= ACTION ITEM =
Output each entry verbatim. Leave the images out.

** EXERCISE DATA follows **

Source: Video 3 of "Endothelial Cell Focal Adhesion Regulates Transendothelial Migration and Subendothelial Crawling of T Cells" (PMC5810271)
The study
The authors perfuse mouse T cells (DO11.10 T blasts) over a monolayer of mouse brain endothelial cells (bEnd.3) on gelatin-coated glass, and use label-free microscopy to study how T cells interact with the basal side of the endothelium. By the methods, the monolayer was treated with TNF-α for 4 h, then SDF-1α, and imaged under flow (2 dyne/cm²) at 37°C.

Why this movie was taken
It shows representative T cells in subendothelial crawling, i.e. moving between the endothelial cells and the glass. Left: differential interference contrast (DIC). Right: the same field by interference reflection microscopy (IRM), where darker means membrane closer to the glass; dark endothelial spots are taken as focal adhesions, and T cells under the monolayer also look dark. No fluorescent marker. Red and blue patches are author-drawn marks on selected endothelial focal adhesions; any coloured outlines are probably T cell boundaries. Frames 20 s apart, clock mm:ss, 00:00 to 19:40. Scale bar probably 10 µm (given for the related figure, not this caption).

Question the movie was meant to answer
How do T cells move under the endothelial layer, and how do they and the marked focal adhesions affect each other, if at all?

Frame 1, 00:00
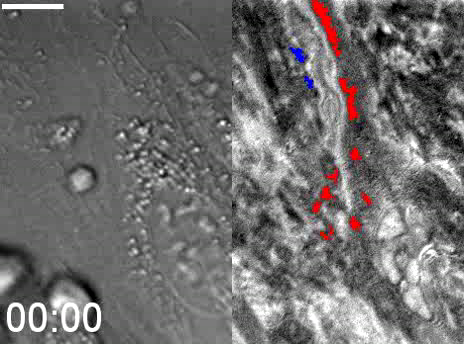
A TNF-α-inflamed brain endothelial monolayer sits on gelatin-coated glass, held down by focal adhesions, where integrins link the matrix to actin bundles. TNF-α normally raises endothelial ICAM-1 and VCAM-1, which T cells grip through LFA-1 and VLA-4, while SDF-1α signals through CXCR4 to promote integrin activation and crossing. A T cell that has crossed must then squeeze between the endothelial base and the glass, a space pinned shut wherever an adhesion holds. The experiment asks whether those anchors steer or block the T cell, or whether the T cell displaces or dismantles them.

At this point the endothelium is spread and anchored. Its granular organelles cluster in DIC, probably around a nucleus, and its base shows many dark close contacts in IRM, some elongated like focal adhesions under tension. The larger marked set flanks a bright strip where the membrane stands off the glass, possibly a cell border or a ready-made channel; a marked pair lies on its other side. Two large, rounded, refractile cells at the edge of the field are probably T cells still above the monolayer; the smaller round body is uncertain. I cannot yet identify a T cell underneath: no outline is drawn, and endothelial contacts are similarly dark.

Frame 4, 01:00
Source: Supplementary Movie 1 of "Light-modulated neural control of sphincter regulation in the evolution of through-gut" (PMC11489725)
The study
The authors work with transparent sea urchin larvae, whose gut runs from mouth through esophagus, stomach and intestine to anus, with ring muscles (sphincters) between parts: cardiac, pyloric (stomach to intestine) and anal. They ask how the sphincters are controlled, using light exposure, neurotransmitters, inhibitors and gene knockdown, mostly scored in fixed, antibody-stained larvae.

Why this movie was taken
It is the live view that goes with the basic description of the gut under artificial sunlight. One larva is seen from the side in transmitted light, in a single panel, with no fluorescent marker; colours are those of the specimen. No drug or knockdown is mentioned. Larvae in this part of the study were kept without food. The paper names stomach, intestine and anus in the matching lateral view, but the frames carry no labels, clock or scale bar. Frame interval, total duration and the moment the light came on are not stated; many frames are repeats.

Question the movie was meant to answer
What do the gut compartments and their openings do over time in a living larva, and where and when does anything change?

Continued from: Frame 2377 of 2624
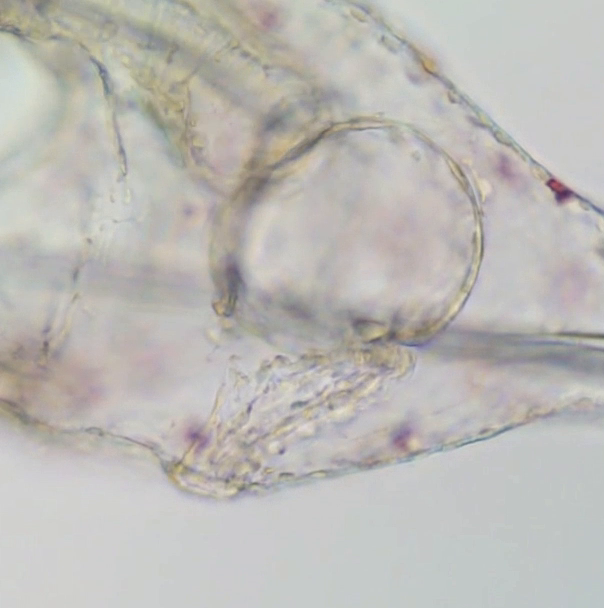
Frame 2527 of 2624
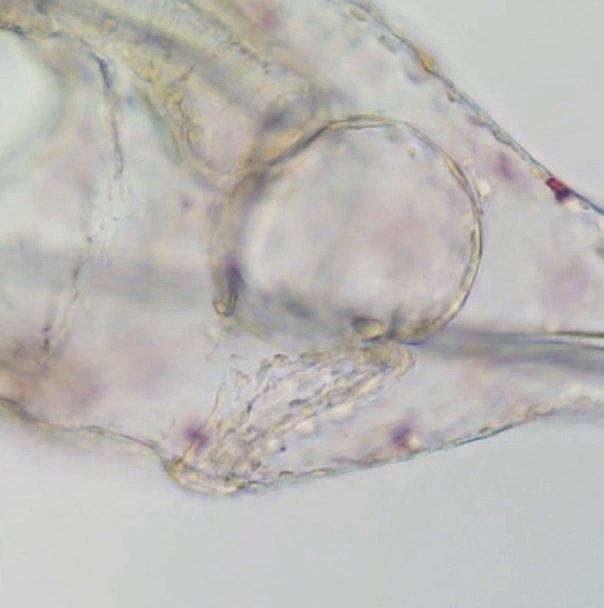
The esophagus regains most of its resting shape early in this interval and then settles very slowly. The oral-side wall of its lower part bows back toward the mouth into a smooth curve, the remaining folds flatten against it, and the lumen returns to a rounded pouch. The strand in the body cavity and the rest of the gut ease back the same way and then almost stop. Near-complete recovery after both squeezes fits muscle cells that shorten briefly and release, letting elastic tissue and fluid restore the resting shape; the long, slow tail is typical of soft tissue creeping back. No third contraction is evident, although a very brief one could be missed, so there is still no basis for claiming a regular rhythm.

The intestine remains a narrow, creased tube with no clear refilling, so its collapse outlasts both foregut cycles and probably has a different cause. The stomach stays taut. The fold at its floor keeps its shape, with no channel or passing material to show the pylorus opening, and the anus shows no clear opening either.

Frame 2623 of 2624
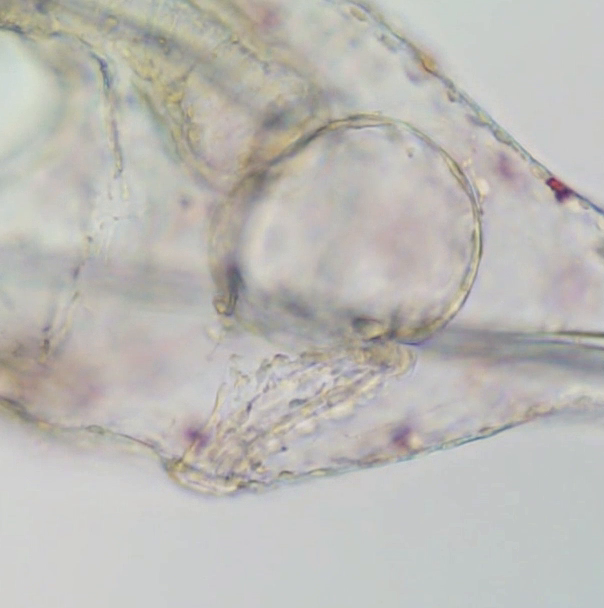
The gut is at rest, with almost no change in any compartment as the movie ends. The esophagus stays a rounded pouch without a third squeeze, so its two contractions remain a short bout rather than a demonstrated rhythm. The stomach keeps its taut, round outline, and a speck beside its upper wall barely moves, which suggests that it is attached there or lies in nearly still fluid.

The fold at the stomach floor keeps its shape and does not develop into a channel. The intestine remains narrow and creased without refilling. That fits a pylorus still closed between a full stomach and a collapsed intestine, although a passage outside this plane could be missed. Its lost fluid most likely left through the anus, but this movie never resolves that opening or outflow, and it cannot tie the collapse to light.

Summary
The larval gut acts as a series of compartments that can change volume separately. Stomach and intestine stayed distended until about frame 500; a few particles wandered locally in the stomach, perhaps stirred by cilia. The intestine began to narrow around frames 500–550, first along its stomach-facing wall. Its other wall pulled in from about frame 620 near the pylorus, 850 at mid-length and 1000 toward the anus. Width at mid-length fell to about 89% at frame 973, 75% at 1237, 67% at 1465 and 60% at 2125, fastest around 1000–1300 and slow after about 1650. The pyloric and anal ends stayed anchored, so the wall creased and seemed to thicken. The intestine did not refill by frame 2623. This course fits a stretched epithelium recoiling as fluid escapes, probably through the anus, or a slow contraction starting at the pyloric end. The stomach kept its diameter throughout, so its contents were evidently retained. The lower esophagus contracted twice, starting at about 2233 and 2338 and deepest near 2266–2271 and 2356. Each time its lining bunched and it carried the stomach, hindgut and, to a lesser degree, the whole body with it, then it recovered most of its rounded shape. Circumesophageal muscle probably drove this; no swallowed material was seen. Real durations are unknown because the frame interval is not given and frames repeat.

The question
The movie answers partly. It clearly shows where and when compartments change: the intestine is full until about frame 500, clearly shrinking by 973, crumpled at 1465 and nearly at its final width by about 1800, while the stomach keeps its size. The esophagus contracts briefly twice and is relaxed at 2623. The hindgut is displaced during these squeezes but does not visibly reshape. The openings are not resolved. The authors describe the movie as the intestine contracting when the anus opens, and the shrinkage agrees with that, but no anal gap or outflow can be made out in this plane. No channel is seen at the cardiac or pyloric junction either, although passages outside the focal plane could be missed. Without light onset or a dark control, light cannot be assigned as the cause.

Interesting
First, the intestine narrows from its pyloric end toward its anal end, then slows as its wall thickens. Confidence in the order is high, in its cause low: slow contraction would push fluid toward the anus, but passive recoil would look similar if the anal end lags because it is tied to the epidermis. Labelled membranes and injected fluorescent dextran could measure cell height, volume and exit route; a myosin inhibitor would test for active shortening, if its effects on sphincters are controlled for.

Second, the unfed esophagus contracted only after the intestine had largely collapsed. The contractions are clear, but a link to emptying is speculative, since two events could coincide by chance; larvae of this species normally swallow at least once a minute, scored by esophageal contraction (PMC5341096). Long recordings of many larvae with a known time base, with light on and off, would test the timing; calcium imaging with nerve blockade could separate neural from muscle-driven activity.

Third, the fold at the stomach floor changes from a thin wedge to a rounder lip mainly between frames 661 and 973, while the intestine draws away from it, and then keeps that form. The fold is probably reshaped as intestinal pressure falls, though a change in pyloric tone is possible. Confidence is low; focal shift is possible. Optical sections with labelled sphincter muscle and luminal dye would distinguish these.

** End of EXERCISE DATA **

= TASK ANSWER =
Source: Video 3 of "Endothelial Cell Focal Adhesion Regulates Transendothelial Migration and Subendothelial Crawling of T Cells" (PMC5810271)
The study
The authors perfuse mouse T cells (DO11.10 T blasts) over a monolayer of mouse brain endothelial cells (bEnd.3) on gelatin-coated glass, and use label-free microscopy to study how T cells interact with the basal side of the endothelium. By the methods, the monolayer was treated with TNF-α for 4 h, then SDF-1α, and imaged under flow (2 dyne/cm²) at 37°C.

Why this movie was taken
It shows representative T cells in subendothelial crawling, i.e. moving between the endothelial cells and the glass. Left: differential interference contrast (DIC). Right: the same field by interference reflection microscopy (IRM), where darker means membrane closer to the glass; dark endothelial spots are taken as focal adhesions, and T cells under the monolayer also look dark. No fluorescent marker. Red and blue patches are author-drawn marks on selected endothelial focal adhesions; any coloured outlines are probably T cell boundaries. Frames 20 s apart, clock mm:ss, 00:00 to 19:40. Scale bar probably 10 µm (given for the related figure, not this caption).

Question the movie was meant to answer
How do T cells move under the endothelial layer, and how do they and the marked focal adhesions affect each other, if at all?

Frame 1, 00:00
A TNF-α-inflamed brain endothelial monolayer sits on gelatin-coated glass, held down by focal adhesions, where integrins link the matrix to actin bundles. TNF-α normally raises endothelial ICAM-1 and VCAM-1, which T cells grip through LFA-1 and VLA-4, while SDF-1α signals through CXCR4 to promote integrin activation and crossing. A T cell that has crossed must then squeeze between the endothelial base and the glass, a space pinned shut wherever an adhesion holds. The experiment asks whether those anchors steer or block the T cell, or whether the T cell displaces or dismantles them.

At this point the endothelium is spread and anchored. Its granular organelles cluster in DIC, probably around a nucleus, and its base shows many dark close contacts in IRM, some elongated like focal adhesions under tension. The larger marked set flanks a bright strip where the membrane stands off the glass, possibly a cell border or a ready-made channel; a marked pair lies on its other side. Two large, rounded, refractile cells at the edge of the field are probably T cells still above the monolayer; the smaller round body is uncertain. I cannot yet identify a T cell underneath: no outline is drawn, and endothelial contacts are similarly dark.

Frame 4, 01:00
Source: Supplementary Movie 1 of "Light-modulated neural control of sphincter regulation in the evolution of through-gut" (PMC11489725)
The study
The authors work with transparent sea urchin larvae, whose gut runs from mouth through esophagus, stomach and intestine to anus, with ring muscles (sphincters) between parts: cardiac, pyloric (stomach to intestine) and anal. They ask how the sphincters are controlled, using light exposure, neurotransmitters, inhibitors and gene knockdown, mostly scored in fixed, antibody-stained larvae.

Why this movie was taken
It is the live view that goes with the basic description of the gut under artificial sunlight. One larva is seen from the side in transmitted light, in a single panel, with no fluorescent marker; colours are those of the specimen. No drug or knockdown is mentioned. Larvae in this part of the study were kept without food. The paper names stomach, intestine and anus in the matching lateral view, but the frames carry no labels, clock or scale bar. Frame interval, total duration and the moment the light came on are not stated; many frames are repeats.

Question the movie was meant to answer
What do the gut compartments and their openings do over time in a living larva, and where and when does anything change?

Continued from: Frame 2377 of 2624
Frame 2527 of 2624
The esophagus regains most of its resting shape early in this interval and then settles very slowly. The oral-side wall of its lower part bows back toward the mouth into a smooth curve, the remaining folds flatten against it, and the lumen returns to a rounded pouch. The strand in the body cavity and the rest of the gut ease back the same way and then almost stop. Near-complete recovery after both squeezes fits muscle cells that shorten briefly and release, letting elastic tissue and fluid restore the resting shape; the long, slow tail is typical of soft tissue creeping back. No third contraction is evident, although a very brief one could be missed, so there is still no basis for claiming a regular rhythm.

The intestine remains a narrow, creased tube with no clear refilling, so its collapse outlasts both foregut cycles and probably has a different cause. The stomach stays taut. The fold at its floor keeps its shape, with no channel or passing material to show the pylorus opening, and the anus shows no clear opening either.

Frame 2623 of 2624
The gut is at rest, with almost no change in any compartment as the movie ends. The esophagus stays a rounded pouch without a third squeeze, so its two contractions remain a short bout rather than a demonstrated rhythm. The stomach keeps its taut, round outline, and a speck beside its upper wall barely moves, which suggests that it is attached there or lies in nearly still fluid.

The fold at the stomach floor keeps its shape and does not develop into a channel. The intestine remains narrow and creased without refilling. That fits a pylorus still closed between a full stomach and a collapsed intestine, although a passage outside this plane could be missed. Its lost fluid most likely left through the anus, but this movie never resolves that opening or outflow, and it cannot tie the collapse to light.

Summary
The larval gut acts as a series of compartments that can change volume separately. Stomach and intestine stayed distended until about frame 500; a few particles wandered locally in the stomach, perhaps stirred by cilia. The intestine began to narrow around frames 500–550, first along its stomach-facing wall. Its other wall pulled in from about frame 620 near the pylorus, 850 at mid-length and 1000 toward the anus. Width at mid-length fell to about 89% at frame 973, 75% at 1237, 67% at 1465 and 60% at 2125, fastest around 1000–1300 and slow after about 1650. The pyloric and anal ends stayed anchored, so the wall creased and seemed to thicken. The intestine did not refill by frame 2623. This course fits a stretched epithelium recoiling as fluid escapes, probably through the anus, or a slow contraction starting at the pyloric end. The stomach kept its diameter throughout, so its contents were evidently retained. The lower esophagus contracted twice, starting at about 2233 and 2338 and deepest near 2266–2271 and 2356. Each time its lining bunched and it carried the stomach, hindgut and, to a lesser degree, the whole body with it, then it recovered most of its rounded shape. Circumesophageal muscle probably drove this; no swallowed material was seen. Real durations are unknown because the frame interval is not given and frames repeat.

The question
The movie answers partly. It clearly shows where and when compartments change: the intestine is full until about frame 500, clearly shrinking by 973, crumpled at 1465 and nearly at its final width by about 1800, while the stomach keeps its size. The esophagus contracts briefly twice and is relaxed at 2623. The hindgut is displaced during these squeezes but does not visibly reshape. The openings are not resolved. The authors describe the movie as the intestine contracting when the anus opens, and the shrinkage agrees with that, but no anal gap or outflow can be made out in this plane. No channel is seen at the cardiac or pyloric junction either, although passages outside the focal plane could be missed. Without light onset or a dark control, light cannot be assigned as the cause.

Interesting
First, the intestine narrows from its pyloric end toward its anal end, then slows as its wall thickens. Confidence in the order is high, in its cause low: slow contraction would push fluid toward the anus, but passive recoil would look similar if the anal end lags because it is tied to the epidermis. Labelled membranes and injected fluorescent dextran could measure cell height, volume and exit route; a myosin inhibitor would test for active shortening, if its effects on sphincters are controlled for.

Second, the unfed esophagus contracted only after the intestine had largely collapsed. The contractions are clear, but a link to emptying is speculative, since two events could coincide by chance; larvae of this species normally swallow at least once a minute, scored by esophageal contraction (PMC5341096). Long recordings of many larvae with a known time base, with light on and off, would test the timing; calcium imaging with nerve blockade could separate neural from muscle-driven activity.

Third, the fold at the stomach floor changes from a thin wedge to a rounder lip mainly between frames 661 and 973, while the intestine draws away from it, and then keeps that form. The fold is probably reshaped as intestinal pressure falls, though a change in pyloric tone is possible. Confidence is low; focal shift is possible. Optical sections with labelled sphincter muscle and luminal dye would distinguish these.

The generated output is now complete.